David Healy, CEO- EMEA, Aetna International discusses the challenges, changes and opportunities when it comes to workplace well-being.
A work force that is happy, purposeful and creative? Or less presenteeism and absenteeism, and more productivity? Whatever employee well-being means to you, arguably there is no time like the present to push it to the top of the corporate agenda. Challenges and change abound in this time of physical distancing, remote working and uncertainty about the future. But it also gives businesses the opportunity – and a tangible reason – to take a fresh look at what they can do to help employees look after their physical and mental well-being.
Before COVID-19 was part of our vernacular, Aetna carried out a global survey that revealed 70% of employers believed that they provided good access to programmes that support health and well-being, but only 23% of employees thought the same. In addition, more than four out of five workers across the globe were cognisant of the fact that mental health issues could one day impact their ability to work, but only one in four believed that their company provided good support for potential conditions. That’s a pretty big gap, and one that takes on more resonance given the stress and anxiety many are experiencing with the coronavirus situation.

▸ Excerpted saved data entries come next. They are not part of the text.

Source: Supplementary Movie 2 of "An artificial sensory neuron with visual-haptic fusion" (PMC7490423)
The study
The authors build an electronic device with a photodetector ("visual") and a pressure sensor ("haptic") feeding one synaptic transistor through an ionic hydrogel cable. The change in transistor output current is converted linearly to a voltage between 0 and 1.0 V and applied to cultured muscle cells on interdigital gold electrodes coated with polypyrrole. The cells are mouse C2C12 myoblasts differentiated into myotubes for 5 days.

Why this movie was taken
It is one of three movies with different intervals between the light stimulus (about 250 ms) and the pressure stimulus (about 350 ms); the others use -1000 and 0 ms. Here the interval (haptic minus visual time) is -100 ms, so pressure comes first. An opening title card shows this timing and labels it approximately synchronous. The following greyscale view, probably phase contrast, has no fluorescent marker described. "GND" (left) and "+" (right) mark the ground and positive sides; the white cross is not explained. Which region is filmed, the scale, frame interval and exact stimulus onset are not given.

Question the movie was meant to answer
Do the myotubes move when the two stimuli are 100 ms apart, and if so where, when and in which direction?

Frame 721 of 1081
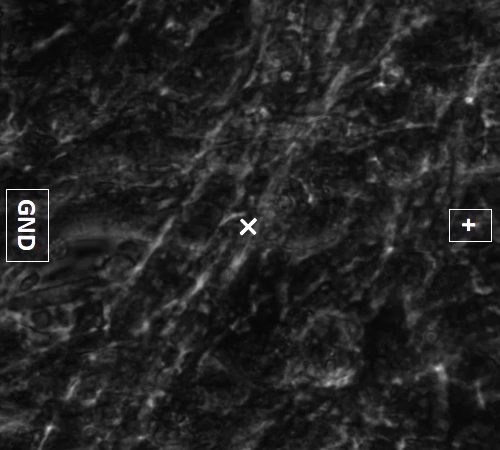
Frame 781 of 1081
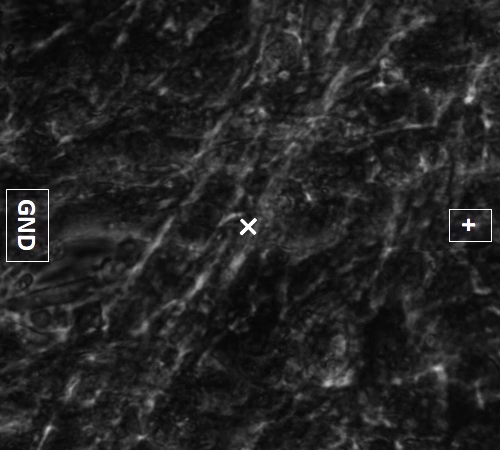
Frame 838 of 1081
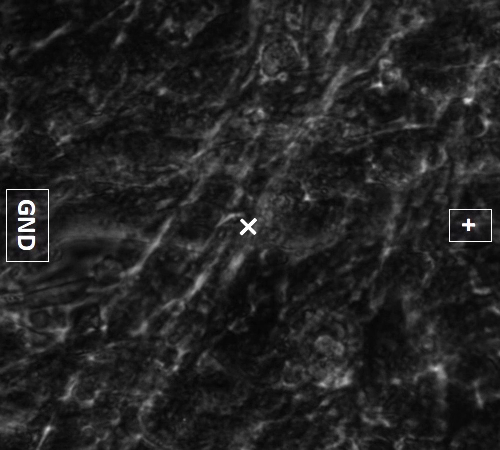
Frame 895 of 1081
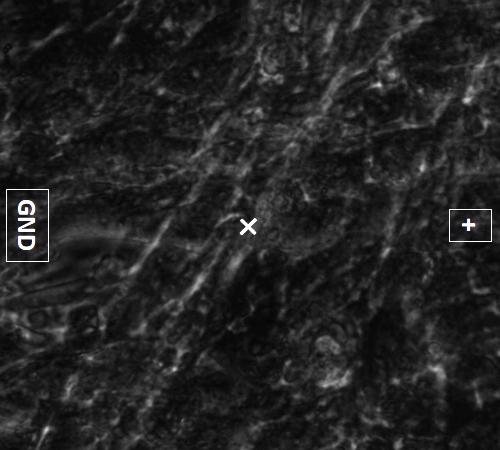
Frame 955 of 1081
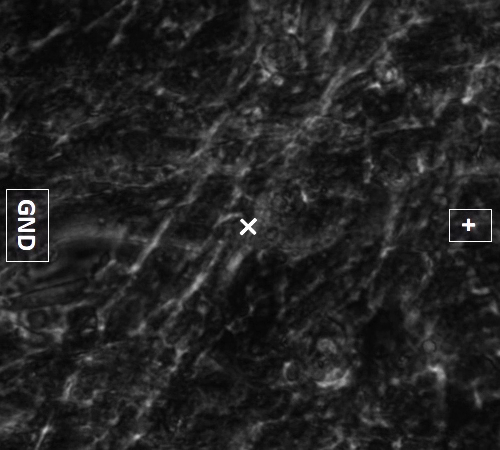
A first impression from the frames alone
Slow, decelerating one-way creep that grows with labelled voltage instead of a twitch. Seen: movement toward ground proceeds without recoil and falls from about 0.2% to 0.1% of the view's width per roughly 60-frame interval. The summary reports almost no net shift at 0.2 V and a larger shift at 1.0 V. Established: one skeletal twitch relaxes as SERCA clears calcium, whereas a loaded viscoelastic layer creeps and slows. Inference: a graded, non-relaxing shift could be sustained contracture, ion-driven polypyrrole volume change, or drift that happens to rank with voltage. Field-independent creep would undermine the neuromuscular reading; a true graded contracture would be an unusual output for immature myotubes.

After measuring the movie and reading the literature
Muscle layer slides toward ground; shortening not detected
In one filmed patch of cultured muscle the layer slides slowly and one way toward the ground electrode in the two higher-voltage movies (2 of 3), as the paper already reports under a steady voltage; the slide speeds up before it slows, and on average the layer does not measurably shorten along its fibres.

What could not be tested comes first: these files hold no inhibitor, fixed-cell, reversed-polarity or randomised control and no fixed marker, so the cause of the motion is open. I also did not measure single myotubes, and everything rests on one field of one culture.

Does the muscle layer creep rather than twitch, and does the creep follow voltage? In 2 of 3 movies it creeps. All three show the same field in frames 721-1081. Tracking 52 patches gives a median shift toward ground of 4.5 px at 0.6 V and 6.5 px at 1.0 V, against a wander below 0.5 px at 0.2 V. No recoil is seen. But the motion is not simply decelerating: it starts slowly, peaks and then slows (1.0 V: 0.21, 0.35, 0.30, 0.21, 0.11, 0.11% of width per 60 frames), and a sigmoid fits better than a saturating exponential. A layer creeping under an abrupt load should be fastest at the start.

The contrast with a twitch loses its force once the supplement is read. Voltage was held for 3 min at each level and speed averaged over three one-minute steps. The paper reports motion from positive to ground, rising with voltage, and calls it migration above 0.4 V (Fig. 3). So the main content is in the source paper. My 1.0/0.6 V speed ratio, 1.43, agrees with its plot (about 1.4), suggesting a sped-up 3 min record (inference).

The paper says the myotubes 'shrink'. In 2 of 2 moving films, mean strain along the fibre axis is indistinguishable from zero: +0.6e-3 (95% -0.6 to 2.6) and +0.2e-3 (-1.7 to 2.1). A synthetic 0.5% shortening was recovered. The motion runs about 30-40 degrees off the fibres. This favours transport, perhaps by muscle near the ground electrode, over shortening in view. Against it: fibre alignment is weak (0.24), so shortening cells may be masked, and across-fibre stretch is not ordered by voltage (2.1, 6.6, 3.2e-3).

Drift is not excluded: no fixed object was identified. Against it, three regions move toward ground from three sides. Galvanotaxis is some 30 times too slow by a fibroblast slope. Polypyrrole can displace cells by about 8 um, but a thin film moving a millimetre-scale sheet is unlikely (inference).

Verdict: partly right, mostly published, with 'decelerating' needing correction. New here are only the slow start and the undetected mean shortening. Fixed cells, reversed polarity, random voltage order, blebbistatin and a substrate marker would decide.

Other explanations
1. Sustained contracture of myotubes in view (authors' 'shrink'; 17%). For: larger at higher voltage, toward GND, lasts under DC. Against: no mean fibre-axis shortening; motion oblique to fibres. Not tested: single cells, blebbistatin, calcium.
2. Contraction over or near the GND electrode pulling this area: one version of the best explanation, about 25 of its 50 points. For: greater displacement nearer GND. That area is dark in Fig. 3c; untested.
3. Stage or thermal drift (16%). For: mostly translation, one field, order of voltages not stated, no fixed reference in view. Against: arrows for three regions run right, down and left, all toward GND; displacement varies across the view; 0.2 V does not drift. Not shown that the regions were recorded at once.
4. Polypyrrole volume change (8%). For: PPy wires in culture displaced cells by about 8 um, with slowing (PMC13097529). Against: film here made in 3 min at 0.8 mA/cm2, probably below 1 um thick (my estimate); the inferred shift is 15-21 um over a millimetre-scale view, with a slow start.
5. Galvanotaxis (3%). Fibroblast slope 2.3 um/h per V/cm plus 0.7 (PMC4598171); about 5 V/cm at most, assuming a 2 mm gap, gives about 0.2 um/min, some 30 times too slow. Single cells, another cell type.
6. Single twitch (<2%). The rest: electro-osmotic flow, detachment or bubbles, untested.

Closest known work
Nearest: PMC7490423 (the source, opened): same recordings, speed toward GND rising with voltage under 3 min DC. Left as new: only the slow-start time course and the absence of mean fibre-axis shortening, both from one field.
PMC13097529 (opened): polypyrrole actuator displaces cells about 8 um and slows; wire geometry, NaDBS or culture medium, -0.7 to +0.3 V. PMC4598171 (opened): DC galvanotaxis of fibroblasts to the cathode, far slower. PMC13394671 (opened, passages): 54 C2C12 studies, mostly 2 ms pulses, 1 Hz, 10-20 V; no DC creep in passages read. PMC3534077 (opened, mostly abstract): C2C12 contracting to 50 V, 3 ms, 1 Hz pulses. PMC5738366 (abstract only): cells on polypyrrole interdigitated electrodes, differentiation endpoint. Searches found no paper testing whether the source's motion is active shortening; openly licensed papers only.

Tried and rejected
First tracking run failed on a library argument, redone with own correlation. Scale by matching the movie to the title-card thumbnail failed (scores above 1); not used. Search for features that stay fixed while the sheet moves: 5 of 1,062 (0.6 V) and 3 of 1,105 (1.0 V) small patches moved less than 1 px in x, with modest correlation, probably mismatches; so stage and tissue cannot be separated this way. Recoil between movies: Movie 3 starts about 1 px toward + of Movie 2's end, but strain does not reverse and the view may have been re-aligned; no recoil claim. Plain exponential or power-law creep fits worse. Not run: strain myotube by myotube.

It goes to show that, even at the best of times, businesses really need to listen to their employees about what it is they would find useful, as well as ensure education, awareness and accessibility is provided in abundance. However, while there might still be some distance to travel, encouragingly a vital shift is definitely being reflected in the types of conversations we are now having with clients around their health insurance expenditure. It used to be just that – an outlay, a cost, even a tick-box exercise. But increasingly, mindsets are changing and utilisation is becoming the focal point. Businesses are asking, are resources actually meeting need and are staff making the most of the investment?
Consequently, I think there’ll be a lot more emphasis in terms of measurement going forward as companies scrutinise what they are doing well and what just isn’t working. Knowing what ‘good’ adoption and engagement levels look like will also be key – a take up of between 10% & 25% could be an excellent outcome. Let’s not forget that people are individuals and one solution may not suit all.
It’s also interesting how corporate wellness programmes are recognising more and more that hard metrics around things like talent attraction, staff retention and absenteeism are only part of the equation. If you want a workforce that is energetic, engaged and innovative, then it’s imperative to look at softer measures such as job satisfaction, purpose and a sense of belonging too.
This was something I was reminded of at the start of lockdown when I spoke to my team about our mass migration to working from home. Although smoothly running the practical side of this move had been a huge focal point from a business continuity perspective, it was an almost off-hand comment I made about not worrying if children or dogs could be seen or heard in the background of calls that seemed to reassure people the most. It served as a sharp reminder about how important it is to think about employee well-being in an empathetic, understanding and basically human way if we want to build a resilient workforce.
Similarly, at a time when we need to physically distance and stay isolated from others, social connectedness has to be a priority for companies wanting to ensure robust mental health for employees. For example, at Aetna, we’ve implemented a number of different strategies, from virtual get-togethers, to fun events, quizzes, games and online exercise classes. But most importantly, putting a spotlight on positive mental health must come from the top. The 24/7 ‘permanently on’ work culture is a blessing and a curse of technology, and working from home means it can be harder than ever to switch off. So, it falls to leaders to place emphasis on flexibility, and the rest and recovery phases that are so crucial to preventing employee overwhelm and burnout.
As a health insurer with an ethos of moving from ‘sick care’ to ‘well care’, this is all part of walking the walk for us. We want customers and employees to be empowered to take preventative, personal action to reduce the well-being impact of difficult circumstances, and remain in optimum physical and mental health come what may. After all, we’re not going to move to a world ‘after COVID-19’, we’re going to be living in a world that has COVID-19 in it. With so much uncertainty about what this means, the most successful corporate wellness programmes will be designed with straightforward objectives – to meet people wherever they are on their health journey, navigate them to the right support and ultimately help move them to wherever they want to be.